XL
MA Lancia était remplie de livres, de disques, de coupures de presse et de manuscrits. Je roulais vers Toulouse, vers Laure, vers le Petit Marrakech…
Laure. Je veux piétiner le pavé qui parle d’elle, surprendre sa main gantée dans la fente étroite et glacée d’un mâchicoulis et la rejoindre, le soir, dans la plus haute chambre du donjon. J’appartiens, nul ne l’ignore, à l’ordre de Laure.
Je viens vers toi, Toulouse! Ni tes épaisses murailles ni tes ponts-levis levés ne m’arrêteront. Je viens vers toi, escorté par la Lande du Bouc. J’enfoncerai mon fer dans ta viande. J’ai levé, cette nuit, une armée de crapauds et de buses. Elle s’est mise en route bien avant que la sonnerie des vacances ne retentisse dans la cour fermée du Collège.
Toulouse, je suis armé jusqu’aux dents. À mon flanc, dans son étui d’étoiles, brille le revolver de la nuit. Soulève le jupon de tes ponts, Toulouse, aujourd’hui je suis un guerrier, demain, je serai ton amant solaire…
Blagnac, Ramonville-Saint-Ange, toutes tes banlieues subissent déjà la loi de mes plus vaillants crapauds. Les pare-brise des automobiles sont couverts de bave. J’entends, ici, dans ma voiture, le cri de ceux qui croyaient fini le temps du meurtre. Les casques de la police volent en éclats sous les coups de bec des buses. Ce soir, quand j’entrerai dans la chambre de Laure, j’aurais lâché, sur tes quartiers les plus chics, mes légions d’aspic…
Effrayée, tu vois briller la pointe en or de mon pétrolier. Il te dit qu’il est temps de renoncer à cette somnolence post-industrielle. Un chant barbare naît dans ma gorge. Mélodie carnassière, lexique charnu, chatte, bite, ventre, bouche. Toulouse, mes couilles sont meurtrières, elles te préparent de beaux Oradour-sur-Glandes…
Toulouse, je suis un écrivain, je remue le sang dans les entrailles de l’aorte, je suis un agitateur néronien de viscères, je hais toute forme de coagulation…
Je viens épouser Laure, femme dont la langue poignarde les hosties, Breton dixit. Je viens vers elle. Nous mettrons le feu aux déclarations d’amour municipales, aux chroniques « Hyménée » des quotidiens. Toute la petite verberie crétine, noces d’argent, de platine et d’or, prendra le poing de l’amour sur la gueule. Nous boirons le plus ancien breuvage et le monde jusqu’à la lie. Âme nuque et ventre. Tu ne pourras résister longtemps à mes hordes de ronces, à mes régiments désordonnés de loups, Toulouse ! La Garonne, lassée de charrier tes eaux savonneuses, renoue avec la mémoire des torrents. Elle reprend ses droits. Gare Matabiau, les chauves-souris s’accrochent aux arêtes des trains, et les renards, bénéficiant de la complicité des caténaires, ont bloqué toutes les issues et se nourrissent allègrement de la chair fraîche des voyageurs…

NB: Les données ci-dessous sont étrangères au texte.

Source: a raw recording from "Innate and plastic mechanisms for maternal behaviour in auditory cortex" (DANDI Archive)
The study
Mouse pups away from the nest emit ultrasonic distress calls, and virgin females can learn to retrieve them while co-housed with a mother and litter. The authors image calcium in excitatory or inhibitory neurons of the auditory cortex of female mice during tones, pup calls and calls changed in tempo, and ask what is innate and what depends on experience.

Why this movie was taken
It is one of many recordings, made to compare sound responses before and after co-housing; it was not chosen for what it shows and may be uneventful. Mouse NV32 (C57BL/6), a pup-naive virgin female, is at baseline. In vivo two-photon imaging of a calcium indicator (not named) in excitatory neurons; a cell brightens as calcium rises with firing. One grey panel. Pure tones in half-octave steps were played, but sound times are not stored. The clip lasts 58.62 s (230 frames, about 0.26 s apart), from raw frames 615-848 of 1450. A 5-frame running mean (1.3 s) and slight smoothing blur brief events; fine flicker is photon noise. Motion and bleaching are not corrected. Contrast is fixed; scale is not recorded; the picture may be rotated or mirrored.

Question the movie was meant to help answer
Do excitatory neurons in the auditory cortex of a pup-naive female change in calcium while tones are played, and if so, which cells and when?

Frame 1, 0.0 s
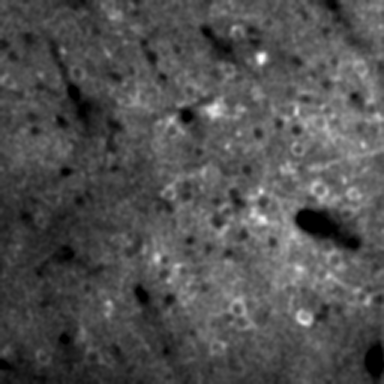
The excitatory neurons of this pup-naive female's auditory cortex sit in a dense felt of their own dendrites and axons, the neuropil, which carries the indicator and gives the diffuse grey glow. The indicator fills cytoplasm and mostly stays out of the nucleus, so many cell bodies appear as rings with dark centres. Small dark round gaps are probably cells without indicator, such as inhibitory neurons and glia, or small vessels in cross-section. The larger dark trunks, including the thick one among the ring cells, are blood vessels, whose plasma and red cells carry no indicator.

Normally, tone-driven input from the auditory thalamus and neighbouring cortex depolarises these neurons. Spikes open voltage-gated calcium channels, and the indicator brightens, then fades over about a second as calcium is pumped out. In other work on mouse auditory cortex, nearby neurons often prefer different frequencies and many fire sparsely, so half-octave tones should recruit scattered cells, some unreliably.

At this moment most somata are dim. One thick, bright ring below the large vessel and a compact bright body in the upper part of the field stand out. They may be firing, or may simply hold more indicator; only change over time can separate these.

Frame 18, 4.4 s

Toulouse, je suis un agitateur néronien de viscères, je te rendrai à ta propre viande, je pendrai haut et court, à tes plus récents lampadaires, les suppôts de Descartes. Mes charges de plastic célestes auront raison de ta lèpre administrative…
Je parcourrai, la nuit, ton métro souterrain. Il est en construction. J’ai graissé la patte des pilotes de pelles mécaniques qui incisent quotidiennement ton macadam stupide. J’ai tous les plans. Je sais où porter les coups. Je couvrirai de graffiti obscènes, de giclées vitales, la brique apparente dont se pareront, j’en suis sûr, tes plus belles stations…

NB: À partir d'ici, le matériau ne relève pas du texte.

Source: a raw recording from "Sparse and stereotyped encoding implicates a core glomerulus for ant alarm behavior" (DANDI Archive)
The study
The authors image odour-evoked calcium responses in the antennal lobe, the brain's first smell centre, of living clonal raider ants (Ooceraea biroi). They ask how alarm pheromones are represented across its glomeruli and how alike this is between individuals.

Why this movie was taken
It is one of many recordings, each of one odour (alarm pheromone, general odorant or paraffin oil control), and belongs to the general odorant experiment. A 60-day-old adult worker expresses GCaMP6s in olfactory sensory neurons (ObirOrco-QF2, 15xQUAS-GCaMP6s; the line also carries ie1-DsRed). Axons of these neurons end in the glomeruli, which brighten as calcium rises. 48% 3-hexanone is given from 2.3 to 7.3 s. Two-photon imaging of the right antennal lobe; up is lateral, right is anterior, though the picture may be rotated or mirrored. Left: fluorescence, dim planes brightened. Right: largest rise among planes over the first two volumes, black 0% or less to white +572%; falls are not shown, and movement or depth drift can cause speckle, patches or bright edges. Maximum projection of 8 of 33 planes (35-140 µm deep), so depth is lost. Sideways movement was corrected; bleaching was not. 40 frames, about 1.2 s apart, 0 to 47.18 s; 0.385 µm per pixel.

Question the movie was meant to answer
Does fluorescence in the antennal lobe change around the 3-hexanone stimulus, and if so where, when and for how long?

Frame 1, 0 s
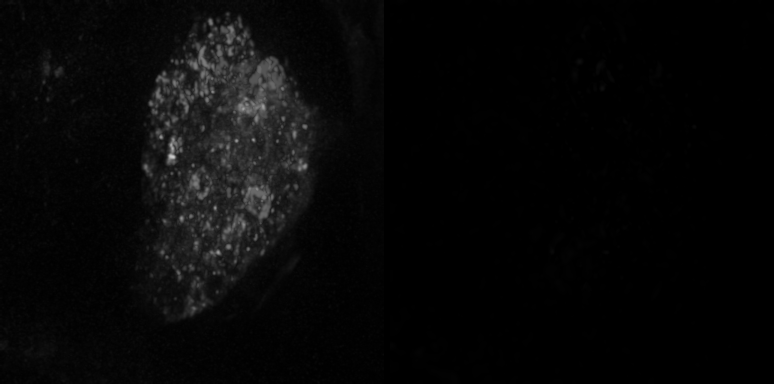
The antennal lobe is at rest before the odour arrives, its outline drawn by GCaMP6s inside the axon endings of olfactory sensory neurons. These neurons have their cell bodies in the antenna. In insects generally, each expresses mainly one odorant receptor paired with Orco, forming an odour-gated cation channel, and axons sharing a receptor converge on the same glomerulus. Clonal raider ants have roughly 500 glomeruli, an expanded array linked to their chemical communication. There the axons pass signals to projection neurons and local interneurons, which are not labelled, so the movie reports sensory input and not the lobe's output.

3-Hexanone, a ketone used here as a general odorant, will test which glomeruli receive input: spikes reaching the terminals should open calcium channels and brighten GCaMP6s there.

Resting fluorescence fills the lobe unevenly, with dense grains toward its lateral end and several larger compact patches that are probably individual glomeruli. The grains may be axon swellings or clumped indicator; brightness here reflects indicator amount and packing as well as resting calcium, so bright does not mean active. The change map is almost black, as expected because this volume helps define the baseline, so it cannot by itself prove the neurons silent.

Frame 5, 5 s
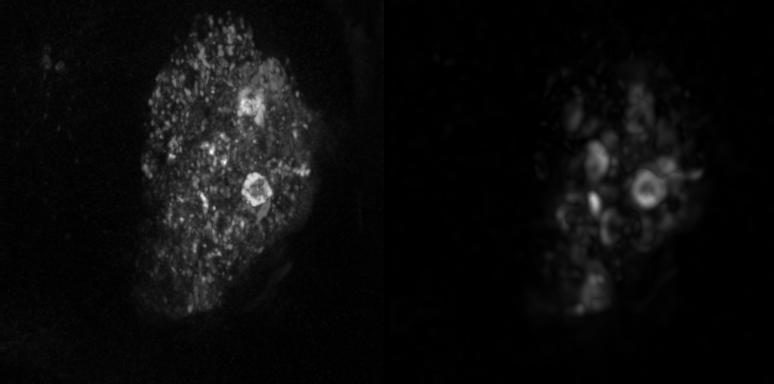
3-Hexanone has begun to drive sensory neurons, and calcium is rising in their axon endings in particular glomeruli. The response builds over about two volumes: almost nothing beyond speckle at odour onset, then by 4 s one clear glomerulus in the anterior half has about doubled its fluorescence and the lateral compact patch has begun to brighten too. By 5 s several more targets join in the middle of the lobe and near its medial end, and a small elongated one already rises more steeply than the first responder. The stagger may reflect differing receptor sensitivity while odour concentration climbs, although planes within one volume are also scanned at slightly different moments.

The first responder was a compact patch at rest, supporting its identity as a glomerulus. GCaMP6s now lights its rim, leaving a dimmer core; in honeybees, sensory axons end mainly in the outer region of each glomerulus (PMC4148592). A thin strand toward the anterior edge also brightens, perhaps incoming axons.

The grainy lateral end shows little rise, so the input is selective. Grains rearranged from 2 s, and a bright posterior cluster dimmed by 5 s, suggesting depth drift; the fainter crescents may therefore be partly movement.

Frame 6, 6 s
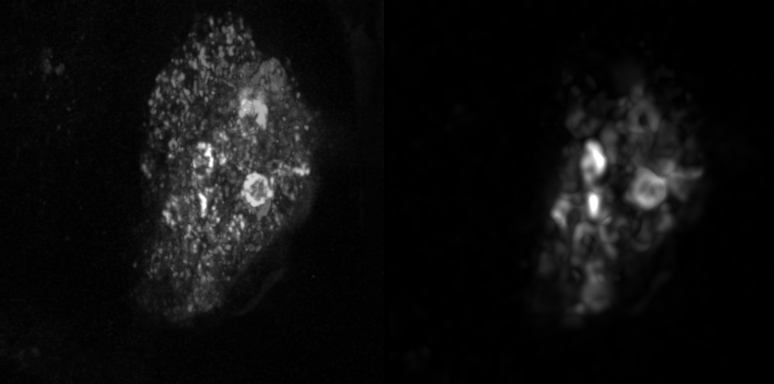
With the odour still on, sensory input keeps growing and shifts in weight toward the middle of the lobe: calcium climbs fastest in two neighbouring targets, both now above the first responder. The larger has become a bright, broken rim around a darker core in the fluorescence, the same shell pattern as the first glomerulus, so it is probably a glomerulus too. The small, elongated one just medial to it may be a small glomerulus or a glomerulus cut at its edge. Both reach the top of the change scale in places, which hides their true peaks. A patch at the posterior edge has tripled its rise since 5 s, and the medial end gains a little.

The first responder has slowed but is still rising, from about +215% to +275%. Its early start and slower climb would fit sensitive receptor neurons nearing the limit of their firing or of the indicator; presynaptic inhibition of sensory terminals, known in flies (PMC4994068), could contribute but is not visible here. The glomeruli therefore differ in time course as well as strength.

The lateral compact patch stays well above its resting brightness, and a ring of increase appears just medial to it. Its changing shape suggests two structures at different depths, with depth movement deciding which one shows.

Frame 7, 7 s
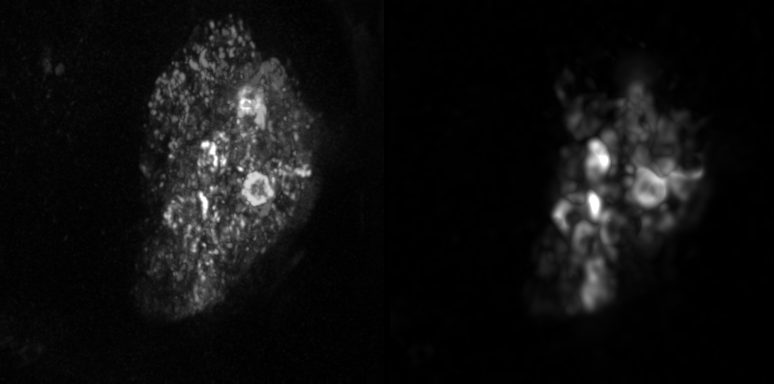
Sensory input is still growing as the odour pulse ends. The first responder climbs to about +310%, the two mid-lobe targets rise a little further while still reaching the top of the change scale in places, and more than a quarter of the lobe area has now more than doubled its fluorescence. No glomerulus shows a clear decline under continuous 3-hexanone, so adaptation of the receptor neurons is at most partial over these seconds; GCaMP6s's slow kinetics would also smooth out a modest fall in firing.

Weaker inputs gain most in proportion. The medial end rises by more than half since 6 s, the anterior strand by about a third and the posterior-edge patch slightly. These may be less sensitive neurons recruited late as odour builds up at the antenna.

The lateral compact patch also brightens again, to about twice its resting fluorescence, so odour-driven calcium there is likely, even though its shape keeps changing. The larger mid-lobe glomerulus now shows clumps in place of its broken rim. Continuing depth drift probably explains both changes of shape.

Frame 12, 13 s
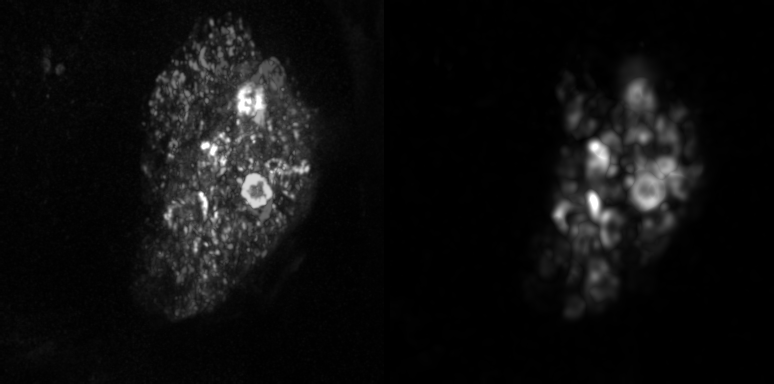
Sensory input outlasts the odour: it peaks about 1-2 s after 3-hexanone stopped, when roughly a third of the lobe area has more than doubled its fluorescence, and almost 6 s afterwards calcium remains high in the strongest glomeruli. The small elongated target still reaches the top of the change scale, and the first responder holds a strong, more complete ring at about +310-330%. GCaMP6s releases calcium at roughly 1-5 per second at room temperature (PMC5138832), too fast to explain so little decline, so receptor neurons may still be firing, perhaps because this concentrated odour lingers near the antenna or leaves their receptors slowly. Slow calcium clearance from the terminals could add to this.

Decay is uneven. The medial-end input falls first, losing more than half its rise between 8 and 13 s. The posterior-edge patch has lost about a quarter since 10 s, the larger mid-lobe glomerulus about a seventh. Weaker-driven neurons may drop below firing threshold sooner, though depth movement can also change these smaller signals.

The lateral compact patch has brightened to about three times its resting value, a strong response that began during the odour. Its shape and size alternate between volumes, so depth movement modulates how much of it is seen.

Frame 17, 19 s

Toulouse, toi et moi, viande contre viande!
Le grand panneau « Toulouse Direct ». Dans vingt minutes, je serai au Petit Marrakech. Avec Laure. Demain, je me lèverai de bonne heure, je quitterai sa chambre, sans bruit, pour ne pas troubler son sommeil. Je m’enfermerai dans mon bureau. Je noircirai ma page. J’écrirai, face au clocher de Saint-Sernin, dans la lumière du jour, au-dessus d’un million de toits roses.